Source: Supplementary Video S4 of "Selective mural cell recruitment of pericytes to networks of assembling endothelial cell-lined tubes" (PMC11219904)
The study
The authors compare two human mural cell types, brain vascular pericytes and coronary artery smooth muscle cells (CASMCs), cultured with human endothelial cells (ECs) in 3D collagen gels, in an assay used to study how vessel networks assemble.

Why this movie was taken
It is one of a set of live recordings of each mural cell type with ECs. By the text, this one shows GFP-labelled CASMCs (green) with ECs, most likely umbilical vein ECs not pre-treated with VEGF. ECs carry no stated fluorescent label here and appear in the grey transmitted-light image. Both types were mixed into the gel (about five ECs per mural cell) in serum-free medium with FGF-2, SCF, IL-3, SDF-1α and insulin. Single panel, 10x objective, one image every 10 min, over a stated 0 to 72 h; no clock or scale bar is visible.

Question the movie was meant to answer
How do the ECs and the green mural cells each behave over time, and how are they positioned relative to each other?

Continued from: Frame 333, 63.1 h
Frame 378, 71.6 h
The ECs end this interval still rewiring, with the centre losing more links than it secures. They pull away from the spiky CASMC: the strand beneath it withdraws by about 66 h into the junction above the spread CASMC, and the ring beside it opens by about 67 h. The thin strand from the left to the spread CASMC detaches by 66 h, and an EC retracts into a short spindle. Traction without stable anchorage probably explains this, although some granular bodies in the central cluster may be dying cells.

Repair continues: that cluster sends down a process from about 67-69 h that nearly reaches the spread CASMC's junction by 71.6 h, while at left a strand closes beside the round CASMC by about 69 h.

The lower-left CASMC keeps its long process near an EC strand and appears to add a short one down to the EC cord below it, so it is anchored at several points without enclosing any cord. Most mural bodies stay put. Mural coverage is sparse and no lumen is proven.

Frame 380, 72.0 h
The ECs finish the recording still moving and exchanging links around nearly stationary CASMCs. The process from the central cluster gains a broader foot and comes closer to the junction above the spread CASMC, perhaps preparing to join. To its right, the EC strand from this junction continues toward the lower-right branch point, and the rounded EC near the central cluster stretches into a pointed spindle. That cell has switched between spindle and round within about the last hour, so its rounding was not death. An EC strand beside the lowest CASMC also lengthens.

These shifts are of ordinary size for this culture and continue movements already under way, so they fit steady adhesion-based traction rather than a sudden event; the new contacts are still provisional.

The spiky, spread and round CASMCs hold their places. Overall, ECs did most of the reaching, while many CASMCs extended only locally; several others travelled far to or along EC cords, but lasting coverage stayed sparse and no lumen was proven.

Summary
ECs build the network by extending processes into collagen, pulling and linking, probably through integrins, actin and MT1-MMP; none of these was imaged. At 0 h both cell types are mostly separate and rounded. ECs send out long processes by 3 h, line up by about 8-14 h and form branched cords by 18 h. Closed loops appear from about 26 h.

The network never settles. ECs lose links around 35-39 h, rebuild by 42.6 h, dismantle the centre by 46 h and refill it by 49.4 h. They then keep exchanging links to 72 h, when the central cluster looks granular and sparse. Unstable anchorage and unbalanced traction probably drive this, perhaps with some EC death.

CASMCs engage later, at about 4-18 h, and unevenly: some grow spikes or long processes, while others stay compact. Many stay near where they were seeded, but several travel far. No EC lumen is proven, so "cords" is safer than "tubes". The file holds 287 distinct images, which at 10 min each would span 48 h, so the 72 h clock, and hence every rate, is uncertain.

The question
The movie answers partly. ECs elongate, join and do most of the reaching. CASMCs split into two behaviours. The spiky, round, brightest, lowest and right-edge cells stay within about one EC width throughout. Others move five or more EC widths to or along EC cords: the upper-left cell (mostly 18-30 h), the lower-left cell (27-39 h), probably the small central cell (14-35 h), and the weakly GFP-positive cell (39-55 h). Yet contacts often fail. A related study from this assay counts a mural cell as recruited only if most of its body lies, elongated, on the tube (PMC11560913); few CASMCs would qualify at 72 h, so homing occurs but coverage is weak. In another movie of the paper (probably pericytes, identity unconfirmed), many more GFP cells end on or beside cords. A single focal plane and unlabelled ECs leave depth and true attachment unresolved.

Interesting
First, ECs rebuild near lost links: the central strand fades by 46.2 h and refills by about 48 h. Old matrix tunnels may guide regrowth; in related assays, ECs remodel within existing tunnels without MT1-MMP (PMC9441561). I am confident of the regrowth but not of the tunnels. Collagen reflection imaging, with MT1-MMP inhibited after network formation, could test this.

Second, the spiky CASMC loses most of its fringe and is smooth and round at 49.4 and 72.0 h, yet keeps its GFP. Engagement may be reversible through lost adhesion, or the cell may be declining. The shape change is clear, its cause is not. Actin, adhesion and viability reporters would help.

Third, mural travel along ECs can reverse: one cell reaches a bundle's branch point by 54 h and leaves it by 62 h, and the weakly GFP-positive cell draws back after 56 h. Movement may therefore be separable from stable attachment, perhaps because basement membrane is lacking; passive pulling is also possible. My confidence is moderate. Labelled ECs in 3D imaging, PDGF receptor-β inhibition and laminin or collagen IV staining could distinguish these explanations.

* * *

Work request — Taking the material above, extract exactly and only the lines from the line with "Why this movie was taken" to the line with "Continued from: Frame 333, 63.1 h", inclusive of both.

Solution to this problem —
Why this movie was taken
It is one of a set of live recordings of each mural cell type with ECs. By the text, this one shows GFP-labelled CASMCs (green) with ECs, most likely umbilical vein ECs not pre-treated with VEGF. ECs carry no stated fluorescent label here and appear in the grey transmitted-light image. Both types were mixed into the gel (about five ECs per mural cell) in serum-free medium with FGF-2, SCF, IL-3, SDF-1α and insulin. Single panel, 10x objective, one image every 10 min, over a stated 0 to 72 h; no clock or scale bar is visible.

Question the movie was meant to answer
How do the ECs and the green mural cells each behave over time, and how are they positioned relative to each other?

Continued from: Frame 333, 63.1 h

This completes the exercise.